EXERCISE DIRECTIONS:
Pull every line holding the word "panels" out of the data and copy it.

-- PROVIDED MATERIAL follows --

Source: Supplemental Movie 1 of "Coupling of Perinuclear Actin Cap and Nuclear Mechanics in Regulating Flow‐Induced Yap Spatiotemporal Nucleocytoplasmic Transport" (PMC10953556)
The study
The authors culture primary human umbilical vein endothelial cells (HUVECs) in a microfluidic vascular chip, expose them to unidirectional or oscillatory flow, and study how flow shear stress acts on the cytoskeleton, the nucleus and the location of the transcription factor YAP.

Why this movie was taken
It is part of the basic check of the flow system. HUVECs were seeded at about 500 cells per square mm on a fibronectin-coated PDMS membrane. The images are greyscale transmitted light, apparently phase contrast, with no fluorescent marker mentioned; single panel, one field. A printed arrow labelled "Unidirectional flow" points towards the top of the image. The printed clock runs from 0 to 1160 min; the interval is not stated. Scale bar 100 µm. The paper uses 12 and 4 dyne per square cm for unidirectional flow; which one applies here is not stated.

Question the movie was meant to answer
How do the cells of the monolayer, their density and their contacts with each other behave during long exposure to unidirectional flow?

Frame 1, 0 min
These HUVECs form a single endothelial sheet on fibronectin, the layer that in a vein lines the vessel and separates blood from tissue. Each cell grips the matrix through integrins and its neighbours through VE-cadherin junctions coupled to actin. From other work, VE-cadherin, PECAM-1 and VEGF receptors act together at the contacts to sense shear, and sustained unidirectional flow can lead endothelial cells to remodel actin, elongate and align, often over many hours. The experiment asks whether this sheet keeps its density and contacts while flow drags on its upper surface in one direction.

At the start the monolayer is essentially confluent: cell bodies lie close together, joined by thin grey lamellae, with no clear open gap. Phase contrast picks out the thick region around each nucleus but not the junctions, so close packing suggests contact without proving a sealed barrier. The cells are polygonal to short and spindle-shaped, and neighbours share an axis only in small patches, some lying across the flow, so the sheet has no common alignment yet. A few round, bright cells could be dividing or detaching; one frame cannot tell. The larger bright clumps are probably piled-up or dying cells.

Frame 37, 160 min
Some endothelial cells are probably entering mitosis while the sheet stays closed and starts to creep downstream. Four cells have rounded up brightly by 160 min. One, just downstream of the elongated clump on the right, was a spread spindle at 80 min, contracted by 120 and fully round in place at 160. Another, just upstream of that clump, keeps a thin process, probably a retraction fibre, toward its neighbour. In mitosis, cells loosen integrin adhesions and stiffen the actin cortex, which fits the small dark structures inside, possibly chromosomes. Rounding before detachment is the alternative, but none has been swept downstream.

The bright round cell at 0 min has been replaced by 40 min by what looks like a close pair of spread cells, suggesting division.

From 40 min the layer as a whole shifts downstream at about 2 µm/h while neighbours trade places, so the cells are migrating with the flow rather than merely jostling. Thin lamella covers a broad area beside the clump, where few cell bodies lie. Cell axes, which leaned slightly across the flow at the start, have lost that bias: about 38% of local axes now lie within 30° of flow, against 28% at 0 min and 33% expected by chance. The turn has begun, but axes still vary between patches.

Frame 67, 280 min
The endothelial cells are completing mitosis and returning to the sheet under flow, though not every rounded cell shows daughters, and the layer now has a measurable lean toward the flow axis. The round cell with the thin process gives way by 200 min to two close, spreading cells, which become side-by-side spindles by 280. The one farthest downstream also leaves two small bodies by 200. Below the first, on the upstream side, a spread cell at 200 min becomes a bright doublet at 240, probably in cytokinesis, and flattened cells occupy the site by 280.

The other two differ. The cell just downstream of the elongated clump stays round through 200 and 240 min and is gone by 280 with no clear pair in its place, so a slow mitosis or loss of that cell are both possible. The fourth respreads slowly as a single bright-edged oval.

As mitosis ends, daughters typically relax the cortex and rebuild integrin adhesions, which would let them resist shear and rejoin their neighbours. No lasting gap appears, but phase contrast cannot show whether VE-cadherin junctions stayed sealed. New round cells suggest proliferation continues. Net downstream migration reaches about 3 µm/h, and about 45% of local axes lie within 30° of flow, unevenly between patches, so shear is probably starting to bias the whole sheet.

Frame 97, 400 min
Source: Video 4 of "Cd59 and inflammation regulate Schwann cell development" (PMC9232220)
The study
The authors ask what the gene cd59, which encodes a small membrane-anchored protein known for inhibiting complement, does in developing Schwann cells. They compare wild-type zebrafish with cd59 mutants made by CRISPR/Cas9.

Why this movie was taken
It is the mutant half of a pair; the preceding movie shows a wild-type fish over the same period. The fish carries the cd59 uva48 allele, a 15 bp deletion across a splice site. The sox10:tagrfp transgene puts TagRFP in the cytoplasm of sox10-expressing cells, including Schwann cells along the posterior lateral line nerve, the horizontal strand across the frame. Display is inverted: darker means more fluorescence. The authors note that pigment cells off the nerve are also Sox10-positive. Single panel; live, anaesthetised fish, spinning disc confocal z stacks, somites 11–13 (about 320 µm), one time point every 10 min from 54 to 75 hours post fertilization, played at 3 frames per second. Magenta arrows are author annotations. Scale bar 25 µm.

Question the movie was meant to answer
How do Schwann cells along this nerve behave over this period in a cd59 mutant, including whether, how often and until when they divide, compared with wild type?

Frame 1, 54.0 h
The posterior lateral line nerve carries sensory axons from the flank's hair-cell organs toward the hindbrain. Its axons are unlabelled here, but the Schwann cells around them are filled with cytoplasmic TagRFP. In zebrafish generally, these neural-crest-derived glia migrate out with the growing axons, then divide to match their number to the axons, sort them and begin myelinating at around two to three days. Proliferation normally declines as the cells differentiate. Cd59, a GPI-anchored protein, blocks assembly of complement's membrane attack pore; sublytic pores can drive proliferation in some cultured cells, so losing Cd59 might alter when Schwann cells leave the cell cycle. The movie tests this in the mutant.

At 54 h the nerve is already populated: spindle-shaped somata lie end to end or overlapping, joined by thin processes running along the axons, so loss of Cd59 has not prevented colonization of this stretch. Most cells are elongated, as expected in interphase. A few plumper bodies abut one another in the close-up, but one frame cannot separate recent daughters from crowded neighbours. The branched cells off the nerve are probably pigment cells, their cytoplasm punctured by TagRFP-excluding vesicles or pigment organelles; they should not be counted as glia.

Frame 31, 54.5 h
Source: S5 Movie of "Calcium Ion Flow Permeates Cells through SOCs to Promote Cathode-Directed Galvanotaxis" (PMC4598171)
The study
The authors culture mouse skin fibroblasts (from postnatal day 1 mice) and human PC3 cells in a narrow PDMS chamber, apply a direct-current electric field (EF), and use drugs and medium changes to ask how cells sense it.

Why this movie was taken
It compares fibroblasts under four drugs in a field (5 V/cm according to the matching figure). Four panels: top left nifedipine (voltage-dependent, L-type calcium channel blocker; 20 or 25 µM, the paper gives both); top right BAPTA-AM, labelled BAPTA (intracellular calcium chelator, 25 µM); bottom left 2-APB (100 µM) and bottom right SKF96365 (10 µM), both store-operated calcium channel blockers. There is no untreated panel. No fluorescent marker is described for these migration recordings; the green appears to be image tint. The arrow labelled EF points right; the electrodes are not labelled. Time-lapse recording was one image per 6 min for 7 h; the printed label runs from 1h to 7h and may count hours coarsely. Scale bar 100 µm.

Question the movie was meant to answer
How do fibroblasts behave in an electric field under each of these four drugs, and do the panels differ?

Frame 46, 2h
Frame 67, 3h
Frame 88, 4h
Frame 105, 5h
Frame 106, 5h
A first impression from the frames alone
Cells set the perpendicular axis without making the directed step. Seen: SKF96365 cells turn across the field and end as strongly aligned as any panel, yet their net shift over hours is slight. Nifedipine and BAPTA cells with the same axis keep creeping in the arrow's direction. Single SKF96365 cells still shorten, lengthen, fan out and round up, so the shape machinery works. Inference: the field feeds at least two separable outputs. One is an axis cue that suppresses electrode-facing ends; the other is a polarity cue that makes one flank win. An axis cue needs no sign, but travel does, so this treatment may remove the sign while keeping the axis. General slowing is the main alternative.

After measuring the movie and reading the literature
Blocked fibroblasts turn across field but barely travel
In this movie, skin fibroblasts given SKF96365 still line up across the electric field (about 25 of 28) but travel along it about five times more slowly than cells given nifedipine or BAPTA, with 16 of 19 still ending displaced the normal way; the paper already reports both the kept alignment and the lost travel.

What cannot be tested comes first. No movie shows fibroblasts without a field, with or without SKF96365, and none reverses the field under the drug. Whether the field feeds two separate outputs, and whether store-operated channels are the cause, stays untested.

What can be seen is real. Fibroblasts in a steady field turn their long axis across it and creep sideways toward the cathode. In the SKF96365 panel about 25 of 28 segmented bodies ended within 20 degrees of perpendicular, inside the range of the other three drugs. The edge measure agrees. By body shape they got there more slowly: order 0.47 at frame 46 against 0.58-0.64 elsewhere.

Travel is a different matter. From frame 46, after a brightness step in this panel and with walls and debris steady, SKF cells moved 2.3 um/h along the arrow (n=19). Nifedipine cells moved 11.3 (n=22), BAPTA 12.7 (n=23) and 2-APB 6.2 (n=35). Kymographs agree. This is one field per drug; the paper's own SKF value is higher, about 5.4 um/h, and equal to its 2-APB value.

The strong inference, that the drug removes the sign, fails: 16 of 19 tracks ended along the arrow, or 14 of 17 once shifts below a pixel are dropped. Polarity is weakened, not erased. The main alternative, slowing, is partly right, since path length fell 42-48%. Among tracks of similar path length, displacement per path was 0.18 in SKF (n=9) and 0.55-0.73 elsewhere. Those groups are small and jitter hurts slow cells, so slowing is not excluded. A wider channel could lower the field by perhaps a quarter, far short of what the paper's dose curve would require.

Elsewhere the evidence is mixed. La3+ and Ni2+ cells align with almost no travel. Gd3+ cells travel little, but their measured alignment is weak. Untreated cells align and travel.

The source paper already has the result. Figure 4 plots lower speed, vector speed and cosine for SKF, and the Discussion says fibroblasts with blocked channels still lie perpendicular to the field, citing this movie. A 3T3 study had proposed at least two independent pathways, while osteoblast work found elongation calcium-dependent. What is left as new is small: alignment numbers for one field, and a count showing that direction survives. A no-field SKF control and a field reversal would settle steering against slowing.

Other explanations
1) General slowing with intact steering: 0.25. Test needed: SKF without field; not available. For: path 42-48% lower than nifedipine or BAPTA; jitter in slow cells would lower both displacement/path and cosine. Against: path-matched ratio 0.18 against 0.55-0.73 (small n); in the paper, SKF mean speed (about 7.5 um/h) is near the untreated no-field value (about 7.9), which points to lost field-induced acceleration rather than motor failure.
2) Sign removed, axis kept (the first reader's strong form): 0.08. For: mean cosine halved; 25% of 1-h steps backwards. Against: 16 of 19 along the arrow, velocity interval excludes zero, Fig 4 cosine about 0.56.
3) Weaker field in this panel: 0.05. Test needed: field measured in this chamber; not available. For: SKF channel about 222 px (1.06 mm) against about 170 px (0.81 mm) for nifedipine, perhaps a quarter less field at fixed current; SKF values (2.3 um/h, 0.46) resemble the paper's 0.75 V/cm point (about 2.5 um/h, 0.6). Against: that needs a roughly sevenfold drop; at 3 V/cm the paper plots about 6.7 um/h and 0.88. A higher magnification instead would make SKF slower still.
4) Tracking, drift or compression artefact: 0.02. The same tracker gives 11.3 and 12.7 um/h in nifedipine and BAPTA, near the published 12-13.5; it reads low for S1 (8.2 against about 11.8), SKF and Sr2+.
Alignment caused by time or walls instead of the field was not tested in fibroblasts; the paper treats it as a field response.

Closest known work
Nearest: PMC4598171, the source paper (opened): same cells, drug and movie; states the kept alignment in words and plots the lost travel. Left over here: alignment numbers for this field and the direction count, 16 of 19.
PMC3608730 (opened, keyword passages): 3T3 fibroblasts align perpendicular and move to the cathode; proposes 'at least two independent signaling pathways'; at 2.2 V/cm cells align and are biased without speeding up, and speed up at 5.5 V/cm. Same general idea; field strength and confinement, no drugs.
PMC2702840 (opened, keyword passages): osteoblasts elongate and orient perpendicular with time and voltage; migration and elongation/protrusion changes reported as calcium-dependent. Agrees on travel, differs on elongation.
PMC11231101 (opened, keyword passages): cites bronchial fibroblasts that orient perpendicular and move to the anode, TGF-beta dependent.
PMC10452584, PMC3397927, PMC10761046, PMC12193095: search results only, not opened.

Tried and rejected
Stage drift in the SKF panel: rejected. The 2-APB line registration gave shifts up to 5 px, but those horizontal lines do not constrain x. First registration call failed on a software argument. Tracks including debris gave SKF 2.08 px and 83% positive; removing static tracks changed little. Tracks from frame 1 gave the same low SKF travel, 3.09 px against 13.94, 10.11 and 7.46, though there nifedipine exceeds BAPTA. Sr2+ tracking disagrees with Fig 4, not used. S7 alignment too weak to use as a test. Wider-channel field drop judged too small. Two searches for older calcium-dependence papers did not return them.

-- PROVIDED MATERIAL concluded --

EXERCISE SOLUTION:
It compares fibroblasts under four drugs in a field (5 V/cm according to the matching figure). Four panels: top left nifedipine (voltage-dependent, L-type calcium channel blocker; 20 or 25 µM, the paper gives both); top right BAPTA-AM, labelled BAPTA (intracellular calcium chelator, 25 µM); bottom left 2-APB (100 µM) and bottom right SKF96365 (10 µM), both store-operated calcium channel blockers. There is no untreated panel. No fluorescent marker is described for these migration recordings; the green appears to be image tint. The arrow labelled EF points right; the electrodes are not labelled. Time-lapse recording was one image per 6 min for 7 h; the printed label runs from 1h to 7h and may count hours coarsely. Scale bar 100 µm.
How do fibroblasts behave in an electric field under each of these four drugs, and do the panels differ?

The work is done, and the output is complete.